* **INPUT FOR THIS TASK**:
:::
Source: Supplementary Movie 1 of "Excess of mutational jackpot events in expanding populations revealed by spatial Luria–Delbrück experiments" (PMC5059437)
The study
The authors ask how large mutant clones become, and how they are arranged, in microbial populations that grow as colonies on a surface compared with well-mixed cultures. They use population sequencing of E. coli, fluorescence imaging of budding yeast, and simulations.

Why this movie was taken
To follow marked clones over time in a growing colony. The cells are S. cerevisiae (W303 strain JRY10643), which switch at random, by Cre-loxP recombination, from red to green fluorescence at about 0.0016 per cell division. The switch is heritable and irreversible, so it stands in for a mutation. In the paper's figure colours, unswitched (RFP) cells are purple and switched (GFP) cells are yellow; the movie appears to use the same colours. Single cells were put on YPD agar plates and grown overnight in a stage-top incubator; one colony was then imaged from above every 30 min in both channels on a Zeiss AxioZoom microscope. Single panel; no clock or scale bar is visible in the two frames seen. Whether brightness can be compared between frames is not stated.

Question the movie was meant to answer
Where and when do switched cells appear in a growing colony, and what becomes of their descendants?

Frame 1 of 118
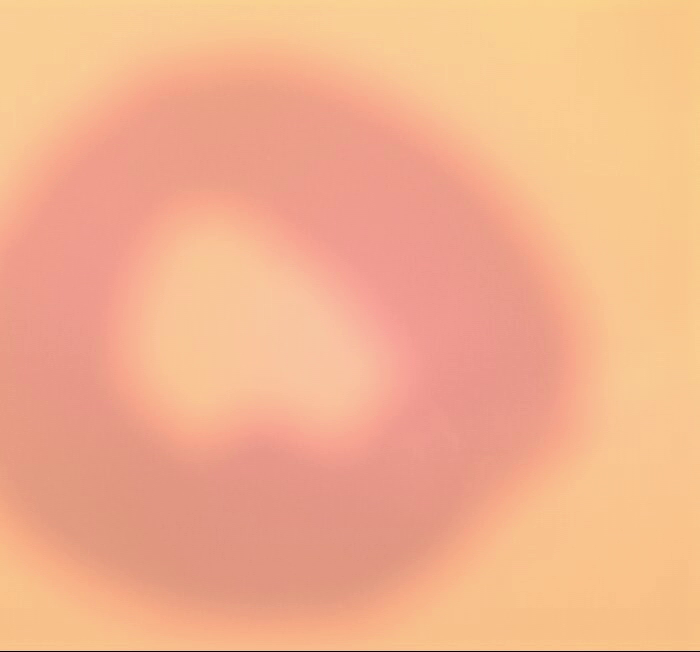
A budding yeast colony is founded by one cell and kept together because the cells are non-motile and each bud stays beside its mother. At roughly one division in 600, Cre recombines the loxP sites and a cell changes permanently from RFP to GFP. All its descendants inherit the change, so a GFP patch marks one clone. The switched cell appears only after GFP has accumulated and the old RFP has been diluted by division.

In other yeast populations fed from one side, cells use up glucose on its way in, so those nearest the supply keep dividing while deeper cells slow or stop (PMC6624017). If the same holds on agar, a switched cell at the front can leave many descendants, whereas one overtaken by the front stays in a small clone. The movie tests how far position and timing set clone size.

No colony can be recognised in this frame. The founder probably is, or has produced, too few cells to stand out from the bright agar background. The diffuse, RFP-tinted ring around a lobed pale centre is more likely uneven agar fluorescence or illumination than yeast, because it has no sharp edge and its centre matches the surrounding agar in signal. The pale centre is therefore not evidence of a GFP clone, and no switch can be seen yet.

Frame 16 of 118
:::
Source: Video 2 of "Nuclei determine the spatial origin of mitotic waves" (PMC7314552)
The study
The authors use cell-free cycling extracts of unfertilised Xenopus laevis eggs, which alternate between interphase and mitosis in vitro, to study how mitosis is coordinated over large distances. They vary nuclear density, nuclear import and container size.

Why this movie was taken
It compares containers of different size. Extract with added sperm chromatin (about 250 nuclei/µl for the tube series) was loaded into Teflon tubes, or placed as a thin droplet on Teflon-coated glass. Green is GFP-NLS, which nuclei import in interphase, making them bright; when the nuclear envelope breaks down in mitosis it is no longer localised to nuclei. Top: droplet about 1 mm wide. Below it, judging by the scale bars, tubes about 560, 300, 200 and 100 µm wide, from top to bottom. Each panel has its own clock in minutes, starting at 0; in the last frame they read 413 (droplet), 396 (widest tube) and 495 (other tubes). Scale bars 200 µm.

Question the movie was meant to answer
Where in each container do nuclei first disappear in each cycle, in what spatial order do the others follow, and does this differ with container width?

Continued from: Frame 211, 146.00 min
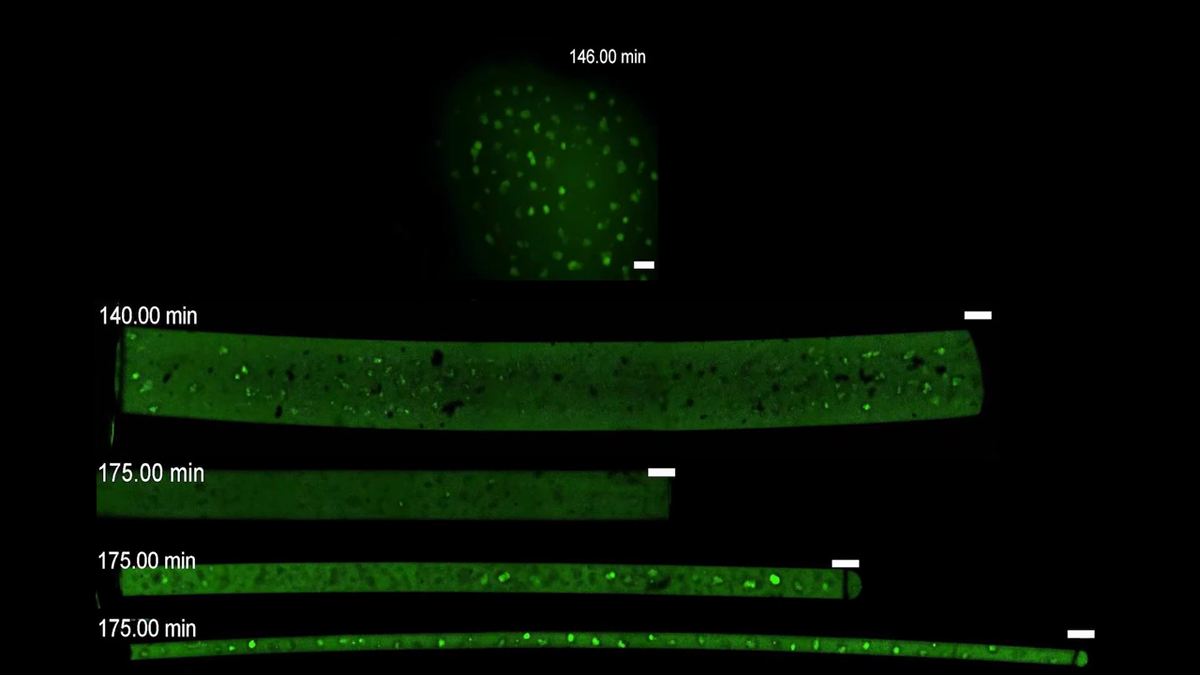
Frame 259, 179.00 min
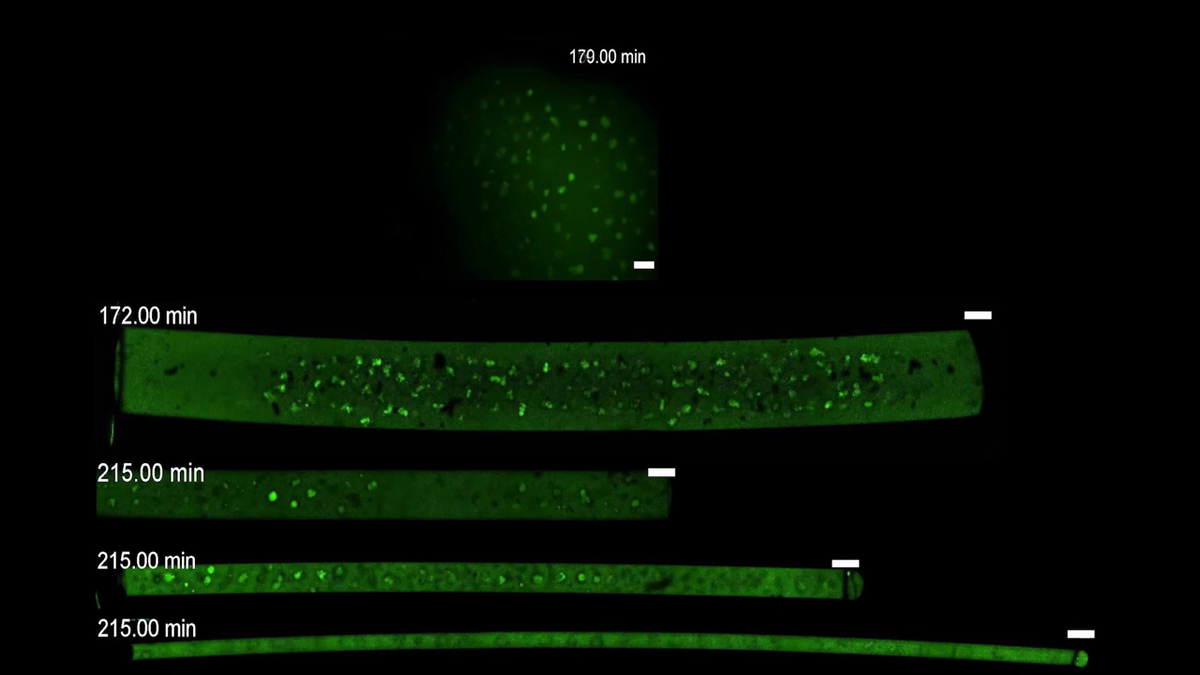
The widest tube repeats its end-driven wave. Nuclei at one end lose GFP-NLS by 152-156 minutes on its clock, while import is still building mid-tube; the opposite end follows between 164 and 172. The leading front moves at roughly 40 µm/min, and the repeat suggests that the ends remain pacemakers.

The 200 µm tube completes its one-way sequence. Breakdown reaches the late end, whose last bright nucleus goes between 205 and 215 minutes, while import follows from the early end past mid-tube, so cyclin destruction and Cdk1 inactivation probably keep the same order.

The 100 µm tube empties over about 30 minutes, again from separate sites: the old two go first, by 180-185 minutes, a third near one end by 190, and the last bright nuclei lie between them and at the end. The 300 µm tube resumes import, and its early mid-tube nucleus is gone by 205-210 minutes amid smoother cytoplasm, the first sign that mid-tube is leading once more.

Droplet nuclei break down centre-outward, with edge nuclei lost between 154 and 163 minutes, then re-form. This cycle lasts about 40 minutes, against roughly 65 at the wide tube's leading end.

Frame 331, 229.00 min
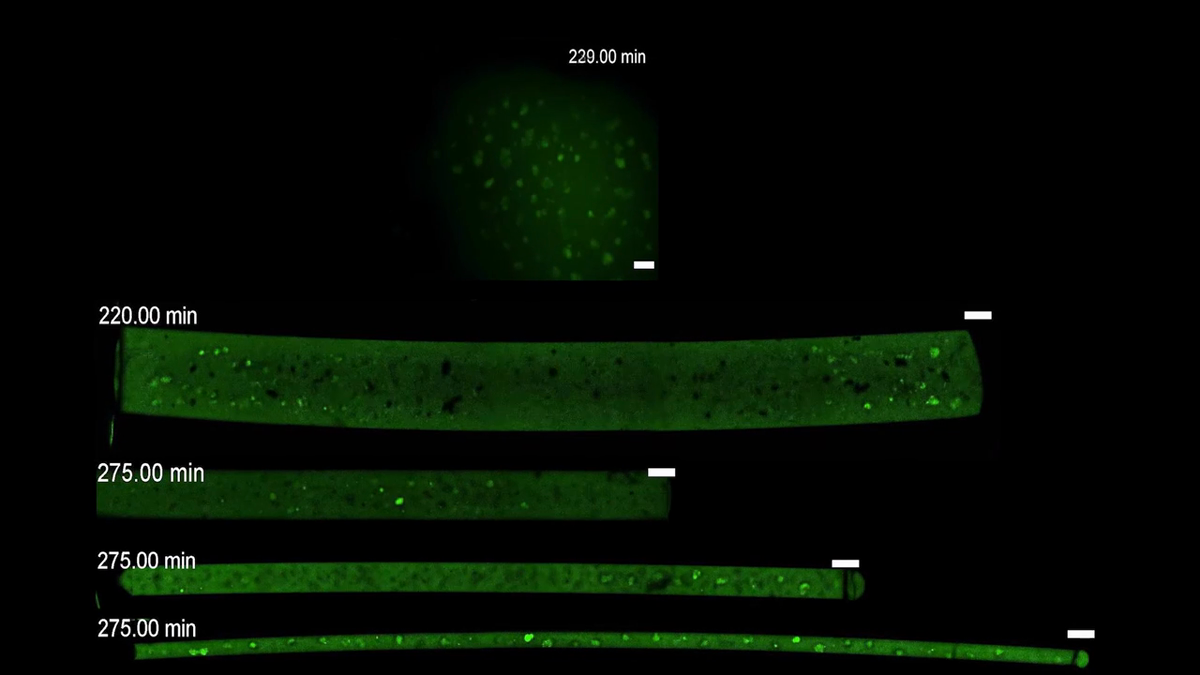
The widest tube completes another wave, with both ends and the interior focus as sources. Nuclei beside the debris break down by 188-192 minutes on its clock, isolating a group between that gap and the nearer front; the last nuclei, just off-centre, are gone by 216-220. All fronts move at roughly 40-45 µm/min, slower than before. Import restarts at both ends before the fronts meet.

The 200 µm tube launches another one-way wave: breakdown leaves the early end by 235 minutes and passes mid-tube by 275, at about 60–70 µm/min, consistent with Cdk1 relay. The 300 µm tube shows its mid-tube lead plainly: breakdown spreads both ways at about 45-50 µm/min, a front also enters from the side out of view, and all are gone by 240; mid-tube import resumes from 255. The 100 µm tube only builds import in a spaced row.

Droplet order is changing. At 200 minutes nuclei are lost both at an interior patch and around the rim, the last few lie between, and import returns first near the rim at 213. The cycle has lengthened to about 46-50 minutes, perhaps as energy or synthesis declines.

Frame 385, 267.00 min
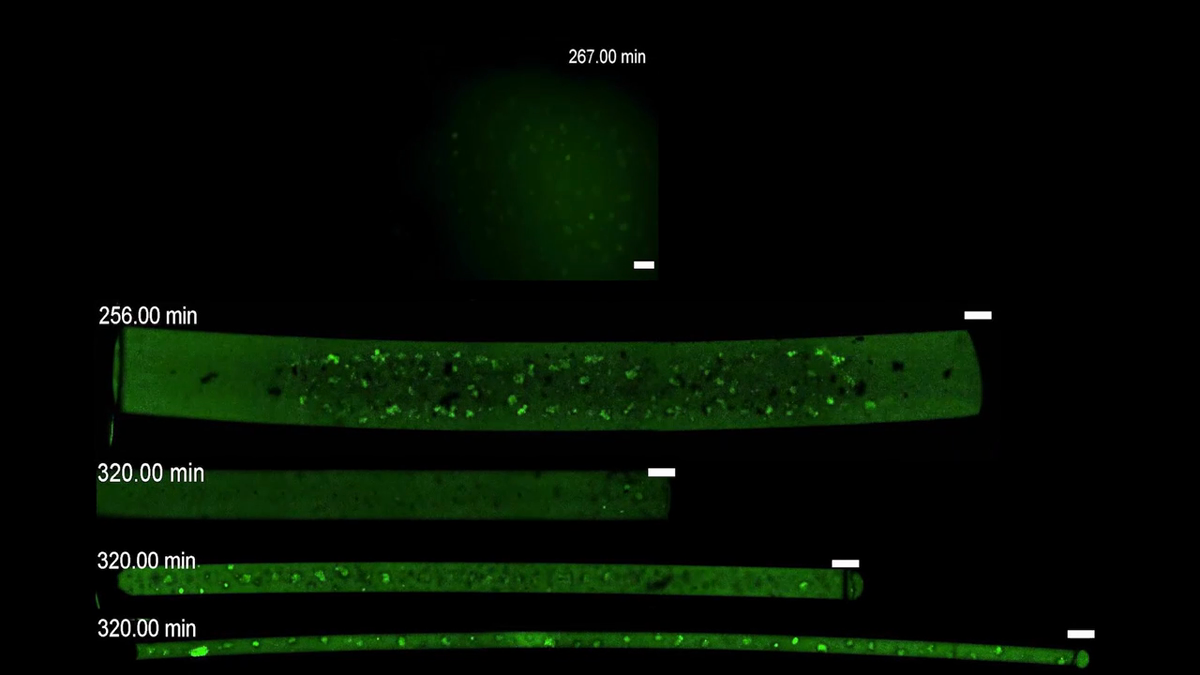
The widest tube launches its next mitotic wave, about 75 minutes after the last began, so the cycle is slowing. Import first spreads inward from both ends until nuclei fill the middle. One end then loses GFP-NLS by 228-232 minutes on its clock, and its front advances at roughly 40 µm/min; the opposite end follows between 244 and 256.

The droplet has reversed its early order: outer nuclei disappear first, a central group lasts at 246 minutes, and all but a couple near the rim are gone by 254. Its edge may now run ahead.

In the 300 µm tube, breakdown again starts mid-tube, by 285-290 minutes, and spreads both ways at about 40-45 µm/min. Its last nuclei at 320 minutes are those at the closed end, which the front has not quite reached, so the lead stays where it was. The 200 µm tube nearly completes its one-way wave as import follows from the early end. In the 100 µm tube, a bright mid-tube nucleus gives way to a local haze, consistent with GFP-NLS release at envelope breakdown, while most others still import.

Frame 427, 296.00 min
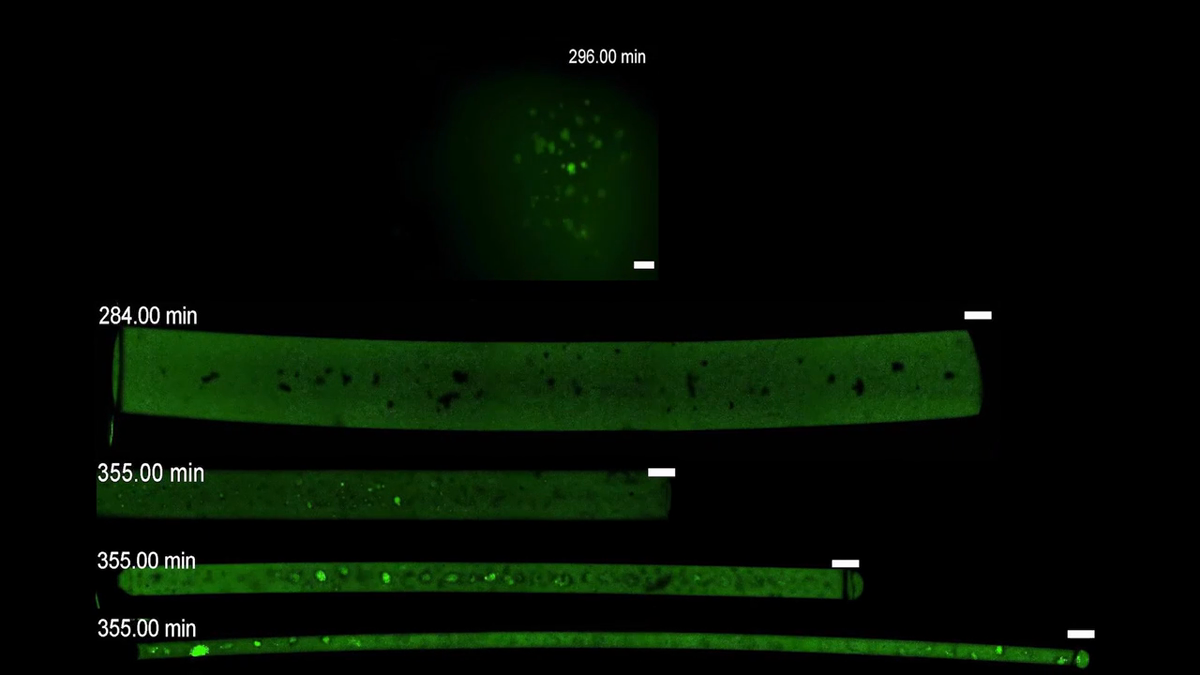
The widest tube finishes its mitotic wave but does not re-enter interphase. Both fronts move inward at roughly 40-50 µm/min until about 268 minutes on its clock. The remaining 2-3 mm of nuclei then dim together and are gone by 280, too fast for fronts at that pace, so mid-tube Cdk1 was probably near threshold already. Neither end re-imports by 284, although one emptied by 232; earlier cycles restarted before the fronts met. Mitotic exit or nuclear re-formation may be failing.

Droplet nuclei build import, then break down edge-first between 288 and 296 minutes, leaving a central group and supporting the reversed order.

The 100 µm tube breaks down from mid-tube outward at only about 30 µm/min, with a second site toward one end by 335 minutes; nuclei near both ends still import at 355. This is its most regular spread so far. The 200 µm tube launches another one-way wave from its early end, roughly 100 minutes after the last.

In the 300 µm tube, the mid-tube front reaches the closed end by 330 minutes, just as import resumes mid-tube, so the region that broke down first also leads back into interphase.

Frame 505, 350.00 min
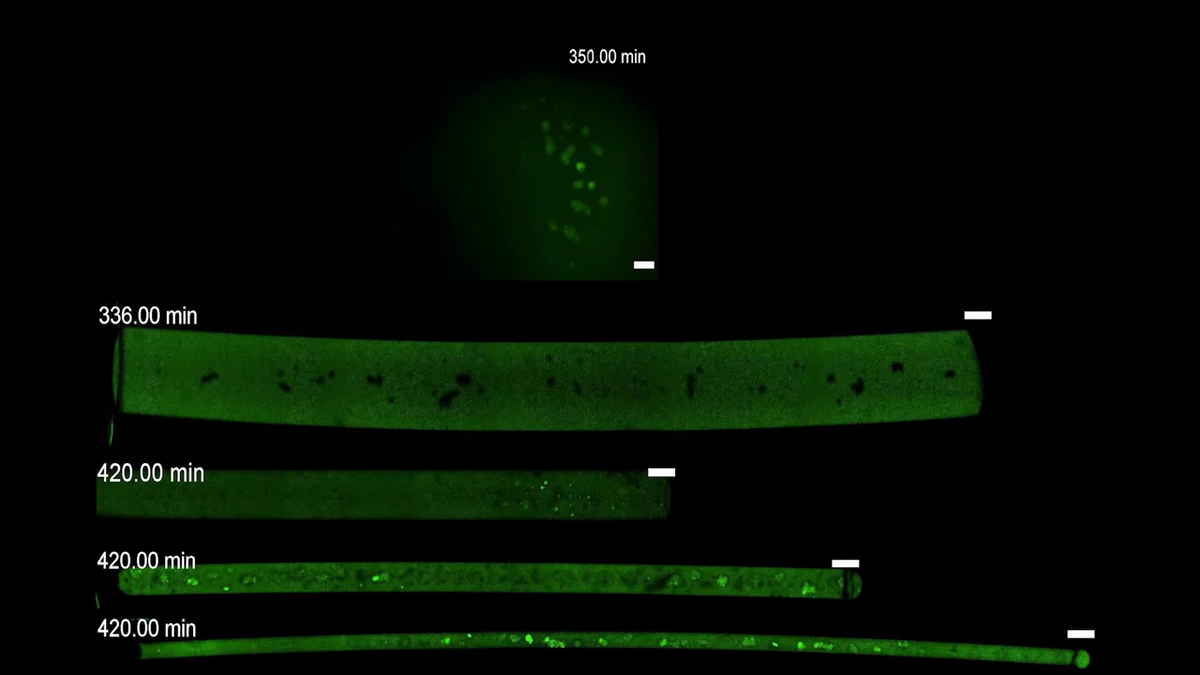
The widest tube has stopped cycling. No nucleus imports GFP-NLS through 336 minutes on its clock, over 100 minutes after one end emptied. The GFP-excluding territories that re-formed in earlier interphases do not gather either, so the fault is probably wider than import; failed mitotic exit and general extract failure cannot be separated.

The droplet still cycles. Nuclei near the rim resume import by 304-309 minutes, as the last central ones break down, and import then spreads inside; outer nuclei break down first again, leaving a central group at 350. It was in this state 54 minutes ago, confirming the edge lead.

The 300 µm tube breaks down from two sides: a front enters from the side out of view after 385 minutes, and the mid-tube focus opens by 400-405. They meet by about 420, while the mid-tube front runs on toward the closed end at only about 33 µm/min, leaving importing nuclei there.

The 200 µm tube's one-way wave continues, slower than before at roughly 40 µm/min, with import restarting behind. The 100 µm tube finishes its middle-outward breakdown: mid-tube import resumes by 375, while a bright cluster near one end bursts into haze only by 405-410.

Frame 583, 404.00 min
:::
* **TRY IT**: Look over the material above and show each line where "mitosis" appears.

* **ANSWER TO THE EXERCISE**:
The authors use cell-free cycling extracts of unfertilised Xenopus laevis eggs, which alternate between interphase and mitosis in vitro, to study how mitosis is coordinated over large distances. They vary nuclear density, nuclear import and container size.
It compares containers of different size. Extract with added sperm chromatin (about 250 nuclei/µl for the tube series) was loaded into Teflon tubes, or placed as a thin droplet on Teflon-coated glass. Green is GFP-NLS, which nuclei import in interphase, making them bright; when the nuclear envelope breaks down in mitosis it is no longer localised to nuclei. Top: droplet about 1 mm wide. Below it, judging by the scale bars, tubes about 560, 300, 200 and 100 µm wide, from top to bottom. Each panel has its own clock in minutes, starting at 0; in the last frame they read 413 (droplet), 396 (widest tube) and 495 (other tubes). Scale bars 200 µm.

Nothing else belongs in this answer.